Her songs are structurally impressive but they've lost all of their delirious passion. Somewhere in between is the Tori Amos who recorded From the Choirgirl Hotel — the rock goddess, the band leader, the chanteuse drill sergeant who wailed out songs like . All three are hot, but the choirgirl was immortal. Either way, she's got the locks, she's got the gams, and God knows she's got the pipes. Of course, now that every boy in Williamsburg has a perpetual Jenny- boner, it's harder to stake a (fantasy) claim for her love. Sex Dating In Calumet Minnesota.
Get out of the way, Elvis Costello Glasses! You too, Vintage T- Shirt! Considering they'd been together for a significant portion of their lives (and were on the verge of breaking up), S- K — and Brownstein in particular — performed with staggering energy and exuberance.
Whether it was her onstage grin or simply the quality (and quantity) of her guitar solos, any bonehead in the audience could tell that Brownstein really liked being in a rock band. Which is, surprisingly, a rare and endearing quality. Whether helming Portishead's sporadic masterpieces or her own solo albums, Ms. Gibbons' siren song makes soul- crushing existential despair positively swoon- worthy. When Beth is on the mic, that monkey on your back is giving you shiatsu. But she deserves both. With a stage presence for the ages, Joplin made it clear to her fans that the sexy needn't always be the beautiful.

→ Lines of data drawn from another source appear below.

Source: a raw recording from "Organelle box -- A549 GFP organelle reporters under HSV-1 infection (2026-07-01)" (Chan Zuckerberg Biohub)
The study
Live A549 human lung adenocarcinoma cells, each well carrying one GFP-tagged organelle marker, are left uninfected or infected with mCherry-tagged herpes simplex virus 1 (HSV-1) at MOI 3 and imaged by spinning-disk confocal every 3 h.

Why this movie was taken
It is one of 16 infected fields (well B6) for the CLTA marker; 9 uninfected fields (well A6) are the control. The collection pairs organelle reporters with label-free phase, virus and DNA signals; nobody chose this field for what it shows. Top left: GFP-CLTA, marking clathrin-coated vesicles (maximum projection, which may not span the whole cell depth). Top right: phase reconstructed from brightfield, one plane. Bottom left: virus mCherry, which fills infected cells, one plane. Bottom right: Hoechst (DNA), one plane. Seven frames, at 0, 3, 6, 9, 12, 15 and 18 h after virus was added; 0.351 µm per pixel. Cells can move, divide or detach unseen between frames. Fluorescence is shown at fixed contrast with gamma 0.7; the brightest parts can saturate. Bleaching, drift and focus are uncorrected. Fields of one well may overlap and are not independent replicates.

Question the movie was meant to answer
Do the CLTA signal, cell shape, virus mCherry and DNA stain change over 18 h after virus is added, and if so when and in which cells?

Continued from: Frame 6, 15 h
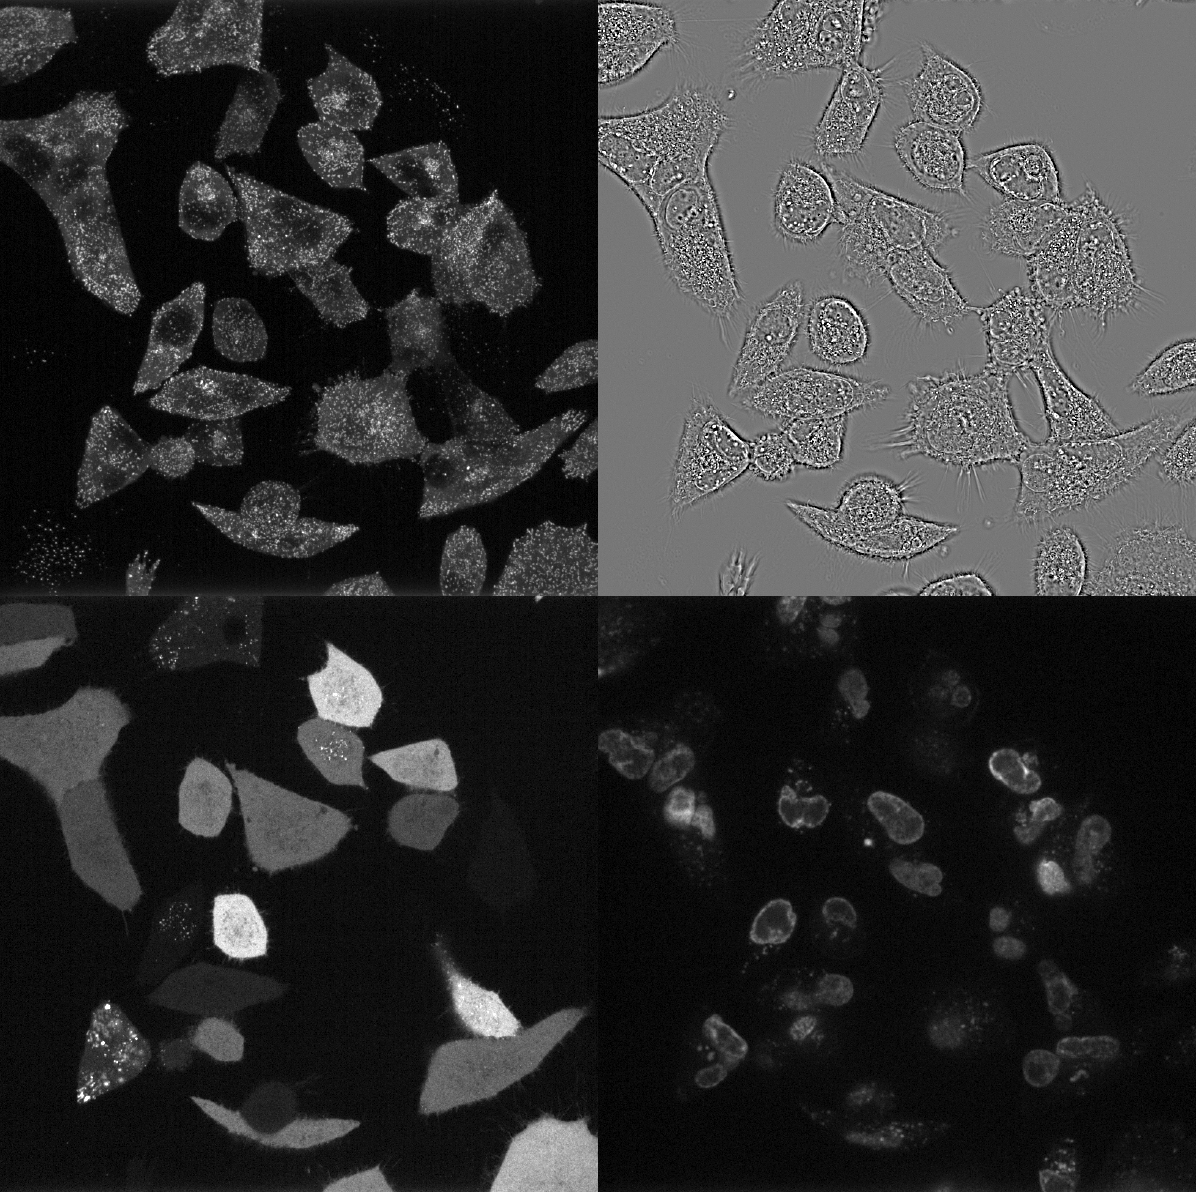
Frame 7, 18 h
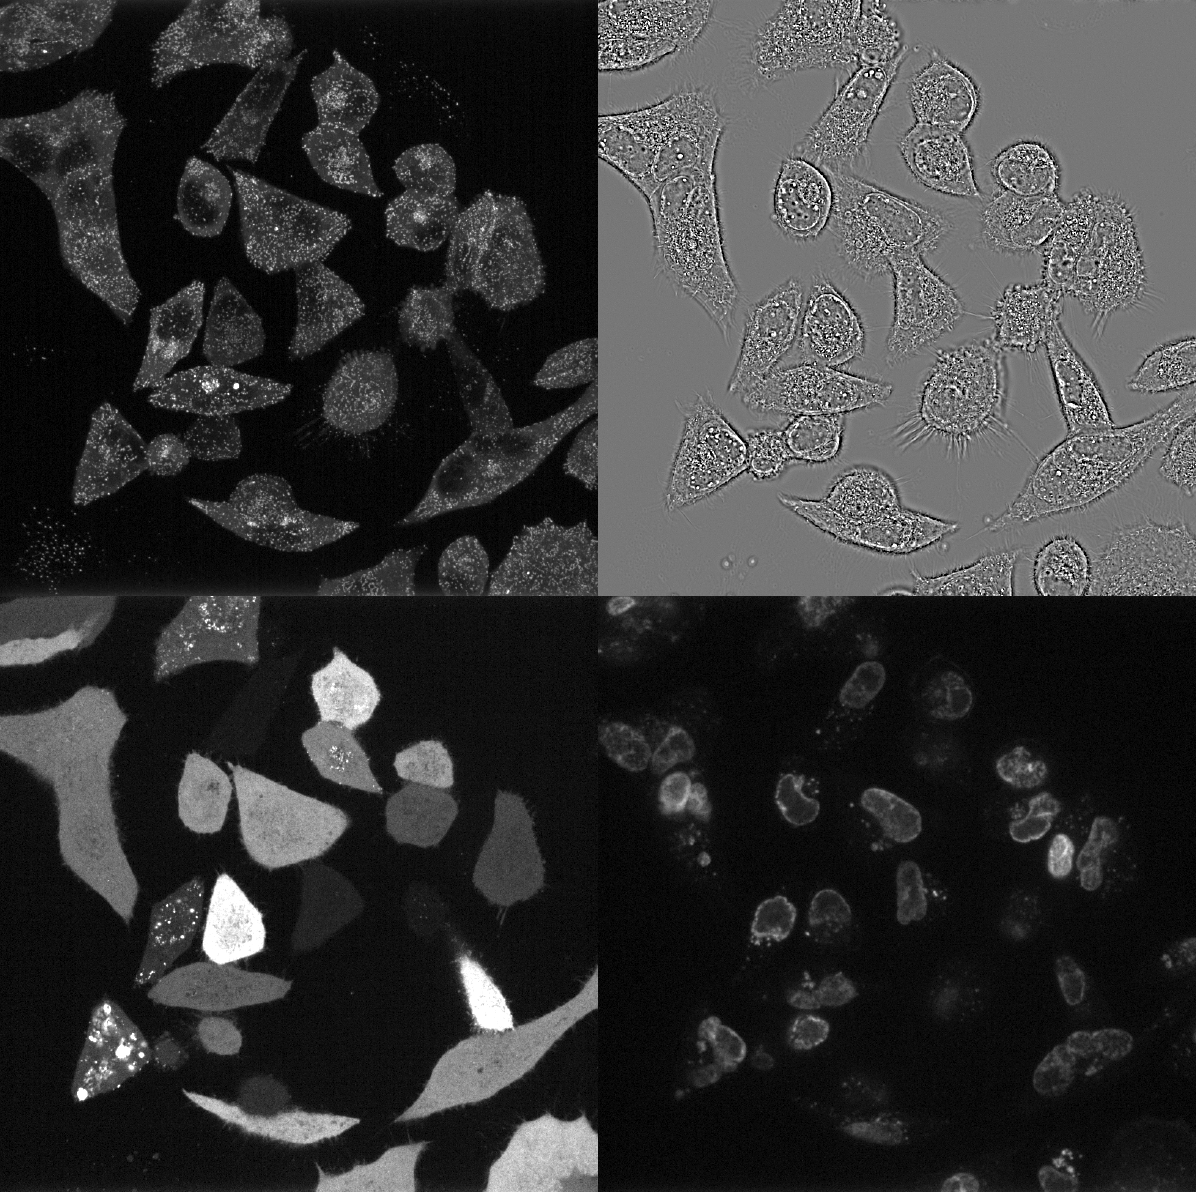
Infection is still advancing unevenly: the early-rounded and narrow lower cells reach or approach mCherry saturation, the tall spiky cell at the island's right has risen from barely detectable to moderate, and several previously negative cells show faint signal. About 84% of the cell area is now positive. The late cells could be slow primary infections or secondary spread. Strongly positive cells retain mCherry, so their membranes have probably not ruptured.

Shape and expression remain loosely coupled. The largest spiky cell has rounded up, leaving retraction fibres, without clear mCherry, while the bright early-rounded cell has become angular, so its rounding was not terminal. The triangular cell has rounded at roughly steady mCherry. Uninfected fields are nearly confluent by now and still contain mitotic cells, so the overall retraction is specific to the infected well.

mCherry bodies have enlarged in the lower-left and spindle cells. In the latter they now reach the cell tip, weakening a purely nuclear-assembly reading and favouring endosomal, lysosomal or aggregate accumulation. Clathrin puncta persist, and the clusters of the triangular and oval cells are now less distinct. The lens-shaped cell instead has gained two bright clathrin bodies about 2 µm across as its mCherry rose, possibly remodelled endosomal or Golgi membranes. Rimmed chromatin is widespread: rims are typically about 1.4 times as bright as cores, against about 1.0-1.1 in uninfected nuclei, which supports replication compartments as the cause.

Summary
Clathrin coats pits at the plasma membrane and sorts cargo at the Golgi and endosomes. HSV-1 replicates in the nucleus and, in other work, borrows those Golgi and endosomal membranes for its final envelope. At 0 h the cells form a cohesive, spread island with scattered CLTA puncta and juxtanuclear clusters. One cell, apparently entering mitosis, has separated its chromatin by 3 h and later appears binucleate.

By 6 h many cells have retracted, while only the border cell has a clear, weak mCherry signal and two others a trace. Expression becomes obvious in a few cells at 9 h, strengthens at 12 h and reaches most cells by 15–18 h, with some saturating. Its uneven onset probably reflects different genome doses, activation times or secondary spread. Cells separate, leaving retraction fibres, but some later become angular rather than steadily rounding. Clathrin puncta persist while juxtanuclear clusters change variably. By 15–18 h many nuclei show rimmed, hollow-looking chromatin, with a first hint at 12 h, consistent with replication compartments.

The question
MCherry clearly changes: none at 0–3 h, barely detectable in up to three cells at 6 h, about 12% of the cell area positive at 9 h, 46% at 12 h, 70% at 15 h and 84% at 18 h. Shape also changes: cell cover falls from 80% at 3 h to 50% by 12 h. Two other infected fields behave alike, whereas three uninfected fields fill to 94–100% and keep dividing, so retraction goes with infection of the well. It also affects mCherry-negative cells, which may be infected below detection or responding to neighbours. CLTA shows no uniform response: puncta persist, some clusters loosen, and one lens-shaped cell gains large bright bodies at 18 h. Chromatin rims appear in strongly and weakly positive cells and are not typical of uninfected fields, so they are probably an infection effect. Hoechst also dims, by about 45% here, but by 35–58% in uninfected fields, so dimming is not evidence of infection. The controls come from a different well.

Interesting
1. Patches of CLTA puncta lie on cell-free substrate beyond the island at 0 h. In the clearest patch about half of them are still in place at 18 h, so it thins but persists. When the dividing cell elongates and shifts at 6–9 h it leaves a similar fainter patch, which has almost vanished by 12 h. Both are probably material left by departed cells; the durable ones could derive from flat clathrin lattices, which in other work are long-lived and carry integrin αvβ5 (PMC10225744). Integrin αvβ5 staining and a membrane dye would test this.

2. Two adjoining domains at the left edge, the lower one holding the binucleate cell's nuclei, differ in mCherry at 12 h (lower about a third of upper) and at 15 h (about two thirds, with a sharp step between them). By 18 h the step is gone and the lower reaches about nine tenths of the upper, over several nuclei. Viral glycoprotein-driven fusion could mix their cytoplasm; the dimmer cell catching up is also possible. Confidence is low. A membrane marker and photobleaching across the boundary would decide.

3. Lower-left and spindle cells accumulate enlarging mCherry bodies at 15–18 h, while the lens-shaped cell gains clathrin bodies about 2 µm across with no mCherry enrichment. This suggests separate compartments, perhaps lysosomes or aggregates versus remodelled endosomes or Golgi. The partner of the upper rounded cell is an exception, with mCherry puncta overlapping its central clathrin cluster. Confidence is moderate for the difference and low for identity. LAMP1, EEA1, TGN46 and capsid staining, with electron microscopy, would test it.

Sure, the Eurhythmics songstress' femdrogynous hotness may lend itself to comparisons, but when she opens her mouth, there's no mistaking. Where did a nice girl from Aberdeen get a set of pipes like that? It evokes spangled jump suits and the gaudy cowboy- hat- plus- American- Idol- hair CMT awards. The place, the physical land that word should conjure, is a different matter all together. Country should make you think of long nights on the porch, playing guitar, and listening to Neko Case's voice, the aural analogue of a literal roll in the hay. Forget her comparatively sexless work with the New Pornographers.
It's the auburn- haired siren of Fox Confessor Brings the Flood and Middle Cyclone that you need to watch out for. She also personifies the sexiness of the . Someday, kid, you could be that roadie. From her days as a spastic, drunken, Iggy- like screamer convulsing across the stages of punk- rock dives and showering audiences with beer, to her pop- star phase, navigating much larger stages like a ballerina bunny with all the grace of a bulldozer, Ms. O has embodied sensual schizophrenia.
The mother of reinvention. The fountain of blood in the shape of a girl. The funny little lady in the swan dress. The girlfriend of Cremaster.
The bride of Space Ghost. The unlikeliest Wu- Tang Clan reserve member.
The Republic of Iceland's unofficial ambassador. And — lest we not forget — The Sugarcubes' belle dame sans normalit. Whatever otherworldly persona Ms.
Gwen Stefani's willingness to legally bind herself to Gavin Rosdale doesn't diminish the sexiness at her core. There's actually a traceable rise to her allure.
During No Doubt's formative days, she literally was just a girl, interchangeable with any adorable punk chick hanging out at some Anaheim skate park. Tragic Kingdom saw her morph into a pop- rock poster girl and that kick started her ascension; watch those videos for . But it wasn't until lead Rock Steady single . No Doubt's pop- to- dub transformation finally gave the honey in her voice just the right amount of bitterness. Though she played muse for Bob Dylan, Jim Morrison, Iggy Pop and the Rolling Stones, her collaborations with the Velvet Undergound cemented her place in history.
She'd managed to kick her heroin habit just before she died in a motorcycle crash. Those baby- doll eyes and that velvet voice will always make you breathe a little heavier. Do not argue with us. We know who does and does not look good in jeans and Chrissie Hynde is the reigning deity of looking good in jeans.
It is convenient that she also rocks hard.